你瞅瞅那副樣子,這也就是她看見了,這要讓畢月現在瞅着,非得被氣的再揮巴掌。
就跟地球離了他不轉了、誰該他欠他似的!
……
大清早的,哐哐哐的敲門聲響起,畢成早就沒了影子了,梁笑笑打開大門一瞧,穿着破棉襖大棉褲的趙大山,手裏拎着一堆肉和菜站在門外。
“月月好點兒沒啊?”
梁笑笑擡眼看着胡須來不及剃、上面還挂着一層哈氣霜的趙大山,心裏歎了口氣。
這人是好,可……滿心滿眼都是月月。
有些事兒,是撺掇、是使計策就能得手的嗎?
這一刻,梁笑笑的心裏忽然迷茫了,她咋有種預感沒用呢?
“好多了,就是咳嗽。

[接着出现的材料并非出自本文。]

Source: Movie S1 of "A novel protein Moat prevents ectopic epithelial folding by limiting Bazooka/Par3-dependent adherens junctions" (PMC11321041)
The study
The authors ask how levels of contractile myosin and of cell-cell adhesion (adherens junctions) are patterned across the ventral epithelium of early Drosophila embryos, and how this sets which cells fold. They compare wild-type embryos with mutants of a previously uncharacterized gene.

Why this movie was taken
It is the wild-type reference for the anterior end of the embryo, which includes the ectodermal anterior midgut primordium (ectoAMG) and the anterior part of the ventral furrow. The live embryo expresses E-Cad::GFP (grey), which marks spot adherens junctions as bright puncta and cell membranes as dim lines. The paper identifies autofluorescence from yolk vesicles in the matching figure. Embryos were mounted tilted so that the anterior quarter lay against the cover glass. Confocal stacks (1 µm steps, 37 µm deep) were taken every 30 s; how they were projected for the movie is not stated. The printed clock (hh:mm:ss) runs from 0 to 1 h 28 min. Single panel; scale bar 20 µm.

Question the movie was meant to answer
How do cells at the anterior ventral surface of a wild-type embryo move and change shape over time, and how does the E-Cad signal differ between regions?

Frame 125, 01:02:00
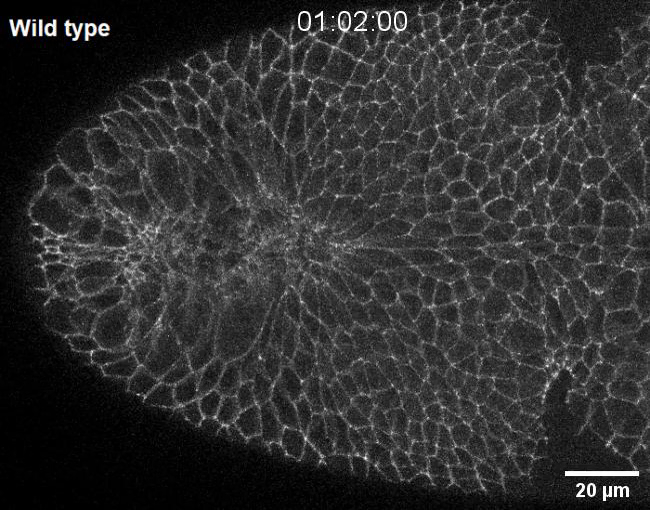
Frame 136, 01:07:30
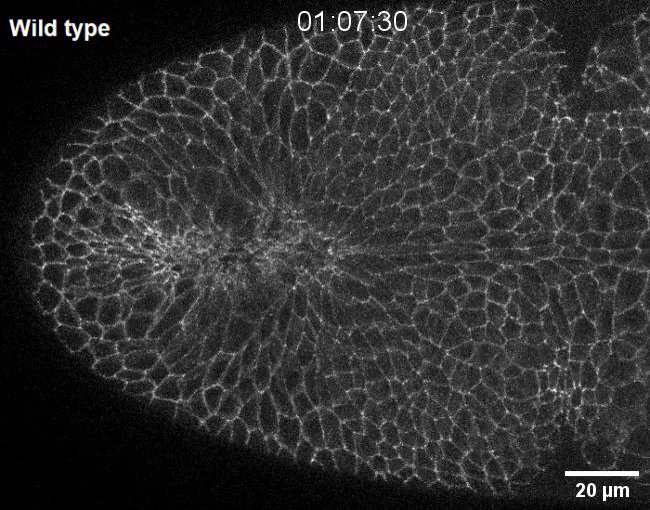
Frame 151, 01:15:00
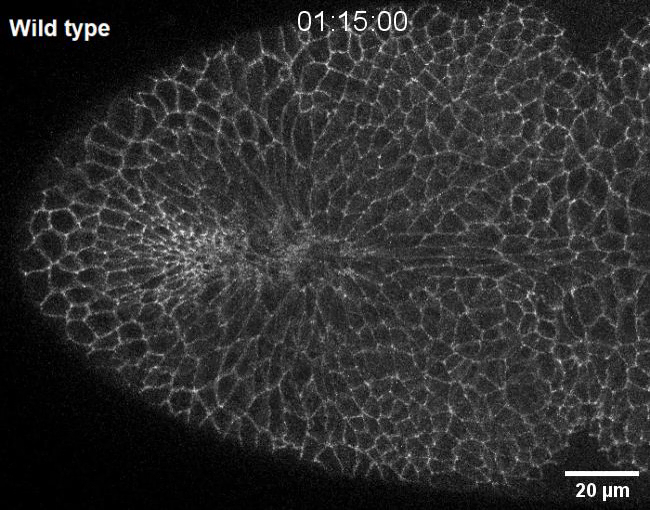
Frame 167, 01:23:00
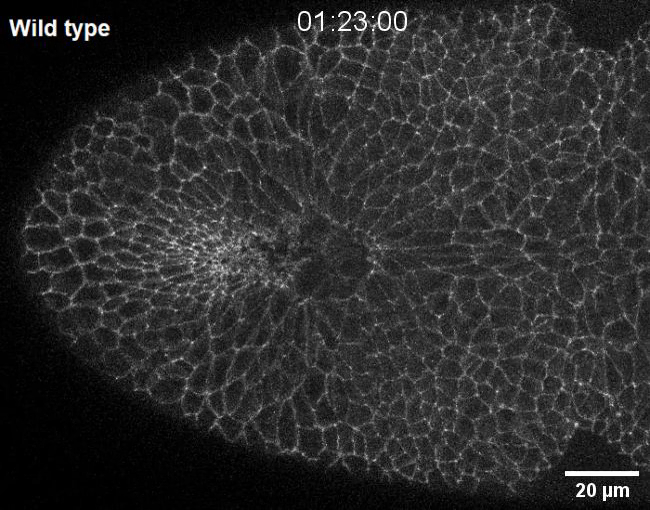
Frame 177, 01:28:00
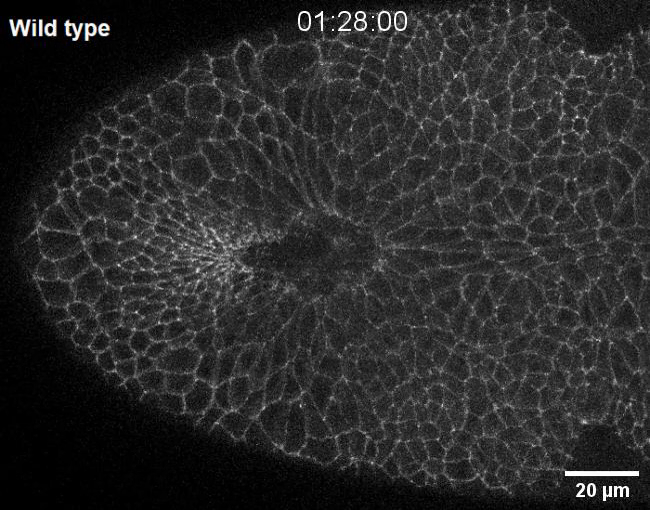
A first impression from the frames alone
Rounded dark profiles precede rapid opening of the cavity: mitosis might help invagination rather than only pause it. Seen: rounded, weakly outlined profiles appear from about 1:19 and enlarge to a group about 20 µm across by 1:23. The cavity then opens and merges through this area by 1:28. No cytokinesis is resolved. Known: mitotic entry can reverse apical constriction in some fly epithelia, but in the tracheal placode mitotic rounding accelerates invagination. Inference: the pause in midline shortening and the opening that follows could be two phases of one rounding event. The profiles could also be pit floor seen at depth.

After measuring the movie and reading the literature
Closing gut primordium re-widens as round profiles appear
In the one wild-type fly embryo filmed, the shrinking patch of gut-forming cells stops shortening and becomes about a quarter wider while large round cell-like shapes appear in it and before a dark gap opens beside them; that these are dividing cells, or that they help the tissue go in, is untested.

The decisive tests are missing. No chromosome marker, x-z view or block of mitosis exists for this embryo, and there are 0 independent wild-type repeats. What follows is from one embryo.

The finding concerns the end of surface closure of the ectoAMG. Round dark profiles are there. I followed two, from about 76 min, slightly before the reader's time; each reaches about 100 µm², roughly 11 µm across. Peak size and later core intensity overlap those of large round cells elsewhere, and they are brighter than the gap that opens afterwards. One of the two shows its own curved outline, and the patch is later crossed by bright interfaces. Against a cell-rounding reading: none of the candidate segments passes the roundness filter used for the control cells, outline contrast is no better than in ordinary neighbours, the lower disc is not dark at first, the rear one shrinks again after f162, and no division was followed. I still favour expanding, possibly mitotic cells at about 50%, over an uncovered pit floor or passive exposure.

The pause is real and has a second half. Front-rear length falls to about 53 µm by 73 min and stays there to 87 min. Width, which had fallen to 30 µm, rises to almost 38 µm by 85 min (second track set). Ectoderm behind widens 3 µm while the patch widens 7 µm, and the head in front narrows 9 µm. So part of the widening is shared with neighbours. The rise starts between 73.5 and 76.5 min, as the profiles become traceable, so which leads is unresolved.

Whether mitosis helps the tissue go in cannot be told. Shortening does not resume before the movie ends and width reverses. Nor is the gap final: in S2, the same embryo, it nearly closes before another, more anterior gap grows. The moat mutant opens a slit without round profiles, but by another fold.

The paper describes this patch as a circular boundary whose area gradually decreases and leaves a temporary opening. It does not describe round cells here or the re-widening in the passages read. Mitosis-assisted invagination is stated for trachea, and loss of E-Cad in rounding cells for the wing. What is left as new is a coincidence in one embryo: re-widening during a length plateau, with two enlarging profiles. Cause and mechanism are untested.

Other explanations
(1) Deeper pit floor or basal bodies of interphase ectoAMG cells uncovered as cells sink (~28%). FOR: authors describe this region as a temporary circular opening left after internalization; low E-Cad; irregular outlines; a pit floor would also be cell-like in intensity. AGAINST: discs start small and enlarge individually, one with its own outline; later subdivision. (2) Walls relax or are pulled by outside tissue, and the exposed cells expand passively (~17%). FOR: head narrows 9.3 µm, ectoderm behind also widens 3 µm, tissue drifts backward; width begins rising no later than the profiles appear. AGAINST: patch widens more than the rear band. (3) Loss of E-Cad and delamination without mitosis (~3%). FOR: low E-Cad. AGAINST: later bright interfaces. (4) Focus shift or bleaching (~2%). AGAINST: frame median falls smoothly with no step.

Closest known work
Nearest opened: PMC6707767 (tracheal trachealess paper). Same: large round or mitotic cells in an invaginating fly placode; it states that mitosis accelerates or can drive tracheal invagination, citing Kondo and Hayashi 2013 (original not opened), and that other epidermis returns flat after mitosis. Different: histone marks the mitotic cell, genetic tests exist, tissue is trachea. PMC11321041 (source; opened): same embryo and the temporary circular opening; says the area gradually decreases and does not describe round cells. PMC7132200 (wing disc; opened): E-Cad falls as cells round for mitosis and re-forms afterwards; no invagination. PMC7054018 (gastrulation review; opened by keyword): only a tribbles reference returned. PMC9262390 (head mitotic domains; abstract opening only, not opened). Ten searches or fewer found no paper on these cells in ectoAMG. Left as new: only the transverse re-widening during an AP plateau in 1 embryo, coincident with 2 followed round profiles. Literature on reversal of apical constriction at mitosis was not found openly.

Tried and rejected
Threshold area (0.85 of median) picked lateral cells in most frames before f167, so it was not used for onset, and an earlier '50 µm² at f166' value belonged to such a cell. Radial profiles at hand-placed centres were unreliable: several control positions missed a cell. Ring/core contrast was dropped as evidence for cell outline because ordinary nearby segments score alike. Reading the rear rim's backward motion as cavity opening was rejected: the front fan moves equally and AP distance is constant. The claim that profiles precede widening was dropped: order is unresolved. S2 as a repeat was rejected: same embryo. Whole-field widening explains at most part: rear band +3 of 7 µm. The moat slit as a negative control for mitosis was rejected because the fold differs.

大山哥,你要不要進來?”女孩兒笑眯眯地瞧着面前狼狽的男人。越狼狽、在女孩兒眼裏越出奇、越踏實。
趙大山腳動了動又站住了,他歎氣地一揮手:
“你接過去吧,我那店裏一堆事兒,俺娘鬧肚子呢,非得吃剩下的肉!算了,不說那些了,我那頭都是事兒,你接過去,我明天兒倒空再來瞅她。你們都不用去店裏了,能忙過來!”
蹬着自行車,趙大山在漫天大雪中消失。
早上四點去市場搶菜定第二天的肉,排隊買油買面,還要在這個忙碌的清晨,惦記着送點兒啥,哪怕見不到人呢。
圖啥?圖願意二字。
……
所謂愛情,唾手可得不值錢,曆盡艱難才珍貴。
有多少人,在這個過程中,執着着不該執着的人。
“月月,你得去啊?大成去給人收拾屋子去了。你不能讓我去吧?我都沒見過他,再說我這腿腳也不利索啊。”梁笑笑說服着畢月。
畢月摘菜的動作停了下來,見他說啥呢?有點兒不敢見……“知道了,快做飯吧。”